**RECORDS FOR THE TASK:**
<<<<

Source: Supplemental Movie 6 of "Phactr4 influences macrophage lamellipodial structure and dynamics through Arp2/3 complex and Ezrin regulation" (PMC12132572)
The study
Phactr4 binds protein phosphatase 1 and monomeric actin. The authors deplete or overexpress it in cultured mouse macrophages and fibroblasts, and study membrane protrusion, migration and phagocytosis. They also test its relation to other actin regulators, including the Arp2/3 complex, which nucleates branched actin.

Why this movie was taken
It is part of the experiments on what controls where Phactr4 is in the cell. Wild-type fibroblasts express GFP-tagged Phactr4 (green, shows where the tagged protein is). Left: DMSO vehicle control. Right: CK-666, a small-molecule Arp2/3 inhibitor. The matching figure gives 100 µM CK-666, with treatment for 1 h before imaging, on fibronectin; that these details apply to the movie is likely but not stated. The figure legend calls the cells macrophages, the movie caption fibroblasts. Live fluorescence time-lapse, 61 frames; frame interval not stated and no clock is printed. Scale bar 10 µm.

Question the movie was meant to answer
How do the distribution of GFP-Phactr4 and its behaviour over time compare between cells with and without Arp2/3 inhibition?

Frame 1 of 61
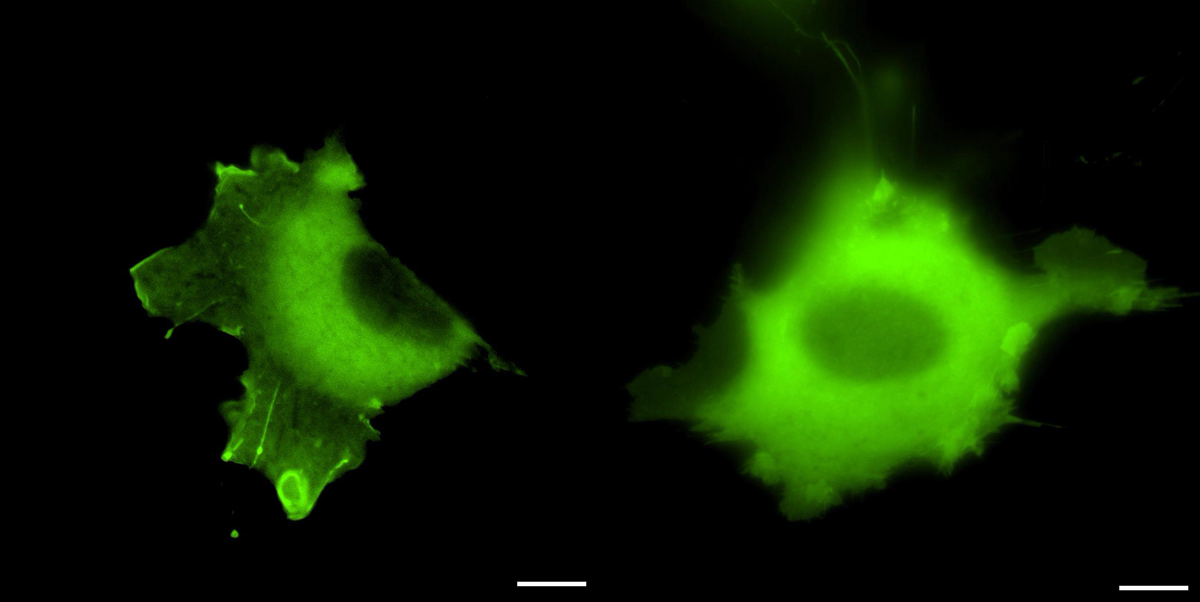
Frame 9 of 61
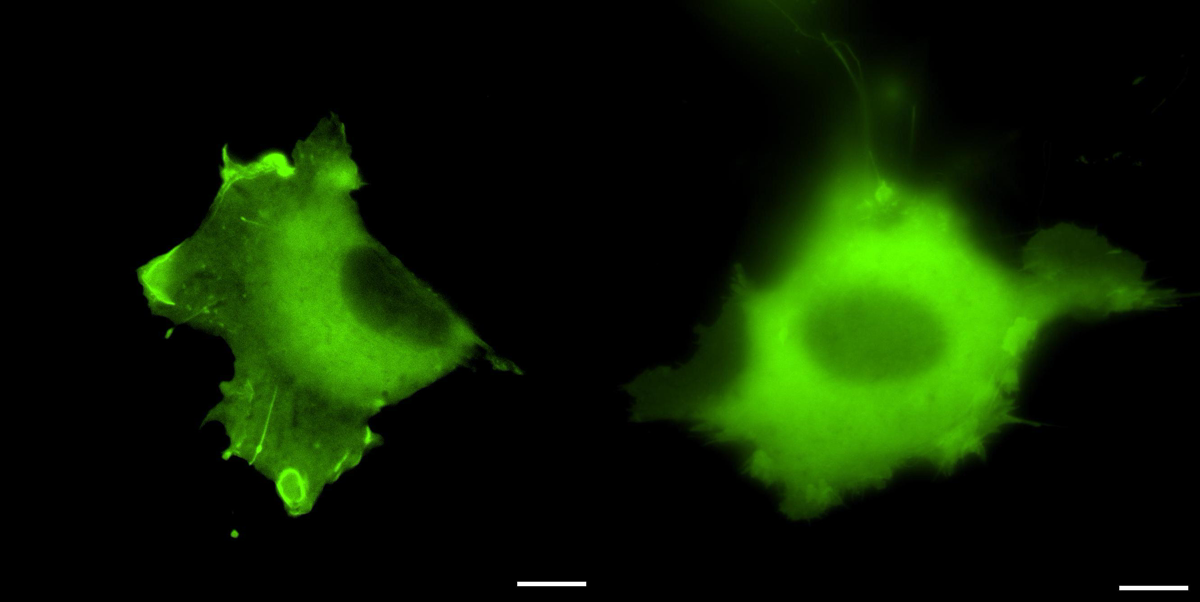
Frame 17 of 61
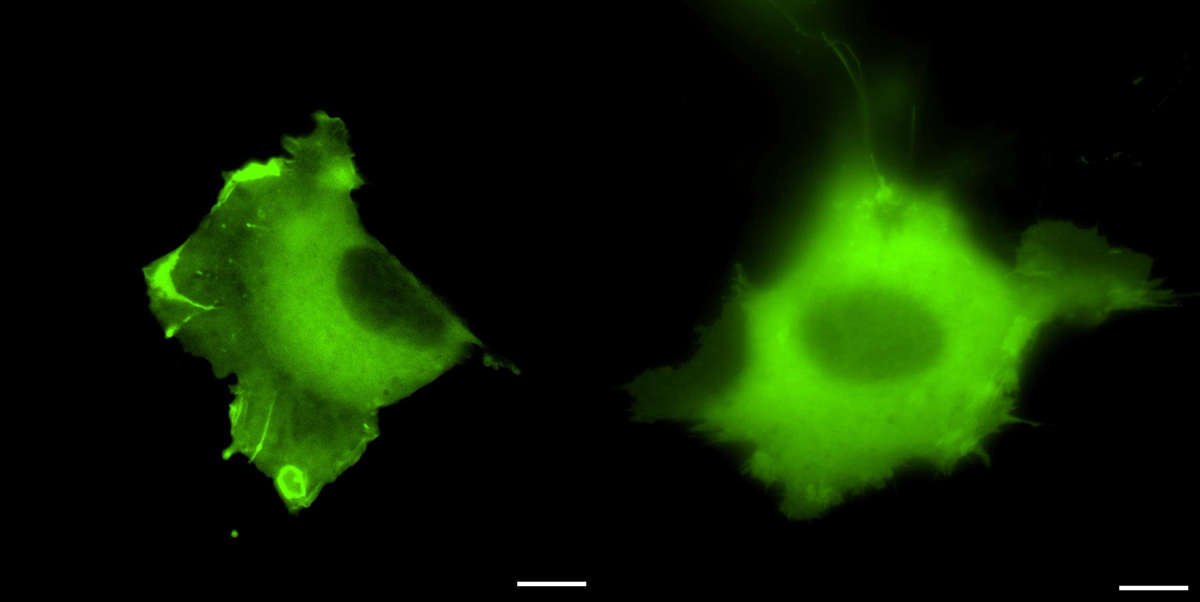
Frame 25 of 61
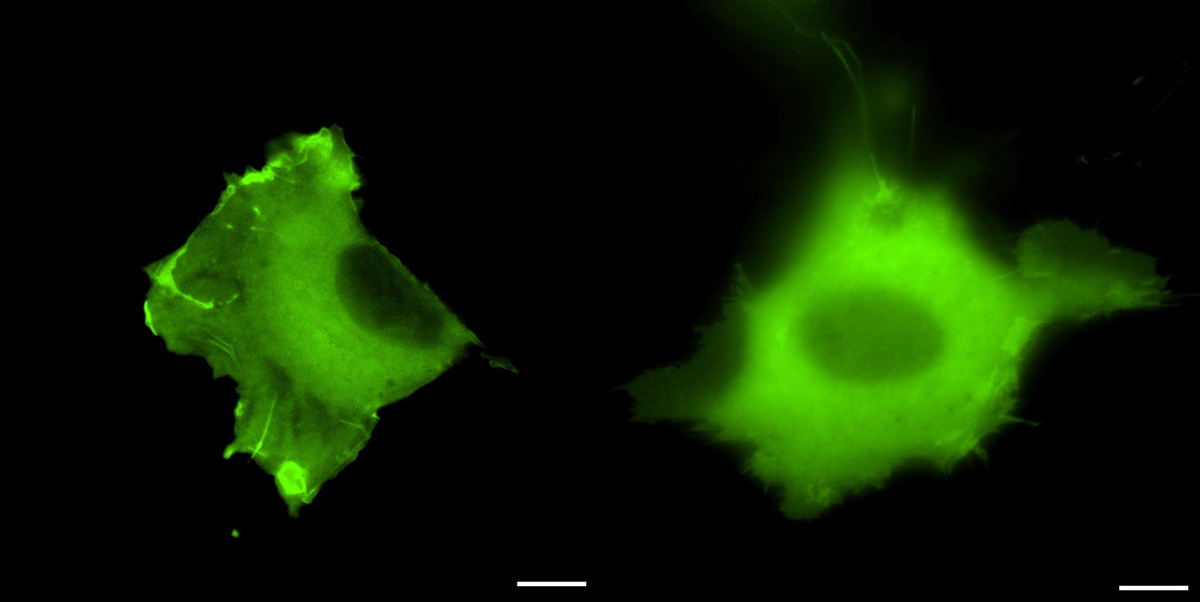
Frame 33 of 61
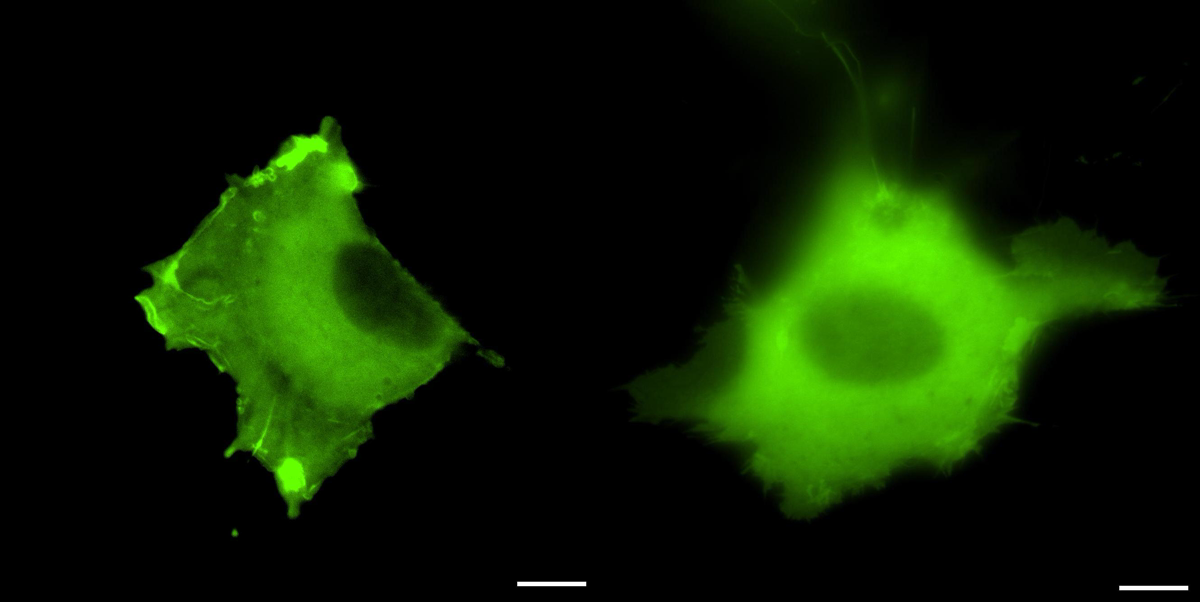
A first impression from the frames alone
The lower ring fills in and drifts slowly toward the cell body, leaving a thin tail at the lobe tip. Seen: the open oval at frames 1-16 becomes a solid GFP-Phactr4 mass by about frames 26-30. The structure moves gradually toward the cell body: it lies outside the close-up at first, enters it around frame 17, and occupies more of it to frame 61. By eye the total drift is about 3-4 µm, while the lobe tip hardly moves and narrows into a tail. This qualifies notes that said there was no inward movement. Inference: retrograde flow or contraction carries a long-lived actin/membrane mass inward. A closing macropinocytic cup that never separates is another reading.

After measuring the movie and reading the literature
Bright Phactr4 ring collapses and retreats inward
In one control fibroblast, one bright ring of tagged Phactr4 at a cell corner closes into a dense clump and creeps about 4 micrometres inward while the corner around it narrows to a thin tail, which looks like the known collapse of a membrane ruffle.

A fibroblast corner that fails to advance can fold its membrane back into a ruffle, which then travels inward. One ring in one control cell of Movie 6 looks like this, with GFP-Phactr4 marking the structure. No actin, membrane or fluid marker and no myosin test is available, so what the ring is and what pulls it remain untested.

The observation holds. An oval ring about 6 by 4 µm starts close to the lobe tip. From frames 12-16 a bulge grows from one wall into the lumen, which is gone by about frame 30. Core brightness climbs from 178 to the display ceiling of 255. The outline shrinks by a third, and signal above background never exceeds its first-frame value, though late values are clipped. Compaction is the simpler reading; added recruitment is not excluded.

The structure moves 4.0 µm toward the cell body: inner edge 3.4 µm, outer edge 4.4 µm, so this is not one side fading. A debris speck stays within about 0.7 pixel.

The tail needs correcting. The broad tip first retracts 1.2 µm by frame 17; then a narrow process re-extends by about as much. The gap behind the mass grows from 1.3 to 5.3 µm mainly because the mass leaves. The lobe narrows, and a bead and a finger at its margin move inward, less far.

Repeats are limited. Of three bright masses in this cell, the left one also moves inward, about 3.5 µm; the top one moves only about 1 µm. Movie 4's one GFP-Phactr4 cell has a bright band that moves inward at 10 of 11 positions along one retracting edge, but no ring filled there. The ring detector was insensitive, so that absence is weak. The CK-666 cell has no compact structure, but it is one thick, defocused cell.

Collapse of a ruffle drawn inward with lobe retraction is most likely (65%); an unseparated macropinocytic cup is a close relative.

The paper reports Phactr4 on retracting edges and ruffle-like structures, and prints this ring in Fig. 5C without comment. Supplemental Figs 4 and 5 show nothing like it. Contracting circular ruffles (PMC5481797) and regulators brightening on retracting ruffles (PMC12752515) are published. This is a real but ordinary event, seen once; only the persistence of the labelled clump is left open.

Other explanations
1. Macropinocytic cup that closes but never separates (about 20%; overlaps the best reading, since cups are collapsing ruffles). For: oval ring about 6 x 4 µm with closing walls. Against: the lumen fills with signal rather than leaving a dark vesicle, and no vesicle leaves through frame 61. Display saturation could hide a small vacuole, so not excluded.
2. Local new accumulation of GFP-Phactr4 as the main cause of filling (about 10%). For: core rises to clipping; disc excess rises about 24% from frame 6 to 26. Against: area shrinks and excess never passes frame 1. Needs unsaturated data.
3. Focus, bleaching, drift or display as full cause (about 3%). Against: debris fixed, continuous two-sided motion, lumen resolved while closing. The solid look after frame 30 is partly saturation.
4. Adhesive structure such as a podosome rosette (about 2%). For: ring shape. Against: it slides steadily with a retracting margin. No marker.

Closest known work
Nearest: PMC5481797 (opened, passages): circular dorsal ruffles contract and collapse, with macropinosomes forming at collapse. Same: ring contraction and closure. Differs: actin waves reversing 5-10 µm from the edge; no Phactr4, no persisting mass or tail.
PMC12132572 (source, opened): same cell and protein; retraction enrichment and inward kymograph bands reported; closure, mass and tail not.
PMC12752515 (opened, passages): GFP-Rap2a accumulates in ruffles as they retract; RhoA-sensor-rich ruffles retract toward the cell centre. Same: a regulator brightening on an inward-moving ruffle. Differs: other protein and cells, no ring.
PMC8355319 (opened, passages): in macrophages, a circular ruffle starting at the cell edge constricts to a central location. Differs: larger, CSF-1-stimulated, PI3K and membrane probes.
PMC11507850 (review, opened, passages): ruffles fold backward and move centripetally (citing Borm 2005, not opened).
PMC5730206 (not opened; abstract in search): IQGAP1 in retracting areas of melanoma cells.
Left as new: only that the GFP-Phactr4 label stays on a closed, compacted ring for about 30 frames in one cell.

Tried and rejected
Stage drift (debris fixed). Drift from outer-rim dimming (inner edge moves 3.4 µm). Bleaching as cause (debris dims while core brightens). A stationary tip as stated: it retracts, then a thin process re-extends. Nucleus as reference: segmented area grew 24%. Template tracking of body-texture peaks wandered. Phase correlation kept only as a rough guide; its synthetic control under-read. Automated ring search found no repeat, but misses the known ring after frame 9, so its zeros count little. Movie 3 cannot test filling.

>>>>

Exactly as written, return every line of the listing, but not the pictures.

Source: Supplemental Movie 6 of "Phactr4 influences macrophage lamellipodial structure and dynamics through Arp2/3 complex and Ezrin regulation" (PMC12132572)
The study
Phactr4 binds protein phosphatase 1 and monomeric actin. The authors deplete or overexpress it in cultured mouse macrophages and fibroblasts, and study membrane protrusion, migration and phagocytosis. They also test its relation to other actin regulators, including the Arp2/3 complex, which nucleates branched actin.

Why this movie was taken
It is part of the experiments on what controls where Phactr4 is in the cell. Wild-type fibroblasts express GFP-tagged Phactr4 (green, shows where the tagged protein is). Left: DMSO vehicle control. Right: CK-666, a small-molecule Arp2/3 inhibitor. The matching figure gives 100 µM CK-666, with treatment for 1 h before imaging, on fibronectin; that these details apply to the movie is likely but not stated. The figure legend calls the cells macrophages, the movie caption fibroblasts. Live fluorescence time-lapse, 61 frames; frame interval not stated and no clock is printed. Scale bar 10 µm.

Question the movie was meant to answer
How do the distribution of GFP-Phactr4 and its behaviour over time compare between cells with and without Arp2/3 inhibition?

Frame 1 of 61
Frame 9 of 61
Frame 17 of 61
Frame 25 of 61
Frame 33 of 61
A first impression from the frames alone
The lower ring fills in and drifts slowly toward the cell body, leaving a thin tail at the lobe tip. Seen: the open oval at frames 1-16 becomes a solid GFP-Phactr4 mass by about frames 26-30. The structure moves gradually toward the cell body: it lies outside the close-up at first, enters it around frame 17, and occupies more of it to frame 61. By eye the total drift is about 3-4 µm, while the lobe tip hardly moves and narrows into a tail. This qualifies notes that said there was no inward movement. Inference: retrograde flow or contraction carries a long-lived actin/membrane mass inward. A closing macropinocytic cup that never separates is another reading.

After measuring the movie and reading the literature
Bright Phactr4 ring collapses and retreats inward
In one control fibroblast, one bright ring of tagged Phactr4 at a cell corner closes into a dense clump and creeps about 4 micrometres inward while the corner around it narrows to a thin tail, which looks like the known collapse of a membrane ruffle.

A fibroblast corner that fails to advance can fold its membrane back into a ruffle, which then travels inward. One ring in one control cell of Movie 6 looks like this, with GFP-Phactr4 marking the structure. No actin, membrane or fluid marker and no myosin test is available, so what the ring is and what pulls it remain untested.

The observation holds. An oval ring about 6 by 4 µm starts close to the lobe tip. From frames 12-16 a bulge grows from one wall into the lumen, which is gone by about frame 30. Core brightness climbs from 178 to the display ceiling of 255. The outline shrinks by a third, and signal above background never exceeds its first-frame value, though late values are clipped. Compaction is the simpler reading; added recruitment is not excluded.

The structure moves 4.0 µm toward the cell body: inner edge 3.4 µm, outer edge 4.4 µm, so this is not one side fading. A debris speck stays within about 0.7 pixel.

The tail needs correcting. The broad tip first retracts 1.2 µm by frame 17; then a narrow process re-extends by about as much. The gap behind the mass grows from 1.3 to 5.3 µm mainly because the mass leaves. The lobe narrows, and a bead and a finger at its margin move inward, less far.

Repeats are limited. Of three bright masses in this cell, the left one also moves inward, about 3.5 µm; the top one moves only about 1 µm. Movie 4's one GFP-Phactr4 cell has a bright band that moves inward at 10 of 11 positions along one retracting edge, but no ring filled there. The ring detector was insensitive, so that absence is weak. The CK-666 cell has no compact structure, but it is one thick, defocused cell.

Collapse of a ruffle drawn inward with lobe retraction is most likely (65%); an unseparated macropinocytic cup is a close relative.

The paper reports Phactr4 on retracting edges and ruffle-like structures, and prints this ring in Fig. 5C without comment. Supplemental Figs 4 and 5 show nothing like it. Contracting circular ruffles (PMC5481797) and regulators brightening on retracting ruffles (PMC12752515) are published. This is a real but ordinary event, seen once; only the persistence of the labelled clump is left open.

Other explanations
1. Macropinocytic cup that closes but never separates (about 20%; overlaps the best reading, since cups are collapsing ruffles). For: oval ring about 6 x 4 µm with closing walls. Against: the lumen fills with signal rather than leaving a dark vesicle, and no vesicle leaves through frame 61. Display saturation could hide a small vacuole, so not excluded.
2. Local new accumulation of GFP-Phactr4 as the main cause of filling (about 10%). For: core rises to clipping; disc excess rises about 24% from frame 6 to 26. Against: area shrinks and excess never passes frame 1. Needs unsaturated data.
3. Focus, bleaching, drift or display as full cause (about 3%). Against: debris fixed, continuous two-sided motion, lumen resolved while closing. The solid look after frame 30 is partly saturation.
4. Adhesive structure such as a podosome rosette (about 2%). For: ring shape. Against: it slides steadily with a retracting margin. No marker.

Closest known work
Nearest: PMC5481797 (opened, passages): circular dorsal ruffles contract and collapse, with macropinosomes forming at collapse. Same: ring contraction and closure. Differs: actin waves reversing 5-10 µm from the edge; no Phactr4, no persisting mass or tail.
PMC12132572 (source, opened): same cell and protein; retraction enrichment and inward kymograph bands reported; closure, mass and tail not.
PMC12752515 (opened, passages): GFP-Rap2a accumulates in ruffles as they retract; RhoA-sensor-rich ruffles retract toward the cell centre. Same: a regulator brightening on an inward-moving ruffle. Differs: other protein and cells, no ring.
PMC8355319 (opened, passages): in macrophages, a circular ruffle starting at the cell edge constricts to a central location. Differs: larger, CSF-1-stimulated, PI3K and membrane probes.
PMC11507850 (review, opened, passages): ruffles fold backward and move centripetally (citing Borm 2005, not opened).
PMC5730206 (not opened; abstract in search): IQGAP1 in retracting areas of melanoma cells.
Left as new: only that the GFP-Phactr4 label stays on a closed, compacted ring for about 30 frames in one cell.

Tried and rejected
Stage drift (debris fixed). Drift from outer-rim dimming (inner edge moves 3.4 µm). Bleaching as cause (debris dims while core brightens). A stationary tip as stated: it retracts, then a thin process re-extends. Nucleus as reference: segmented area grew 24%. Template tracking of body-texture peaks wandered. Phase correlation kept only as a rough guide; its synthetic control under-read. Automated ring search found no repeat, but misses the known ring after frame 9, so its zeros count little. Movie 3 cannot test filling.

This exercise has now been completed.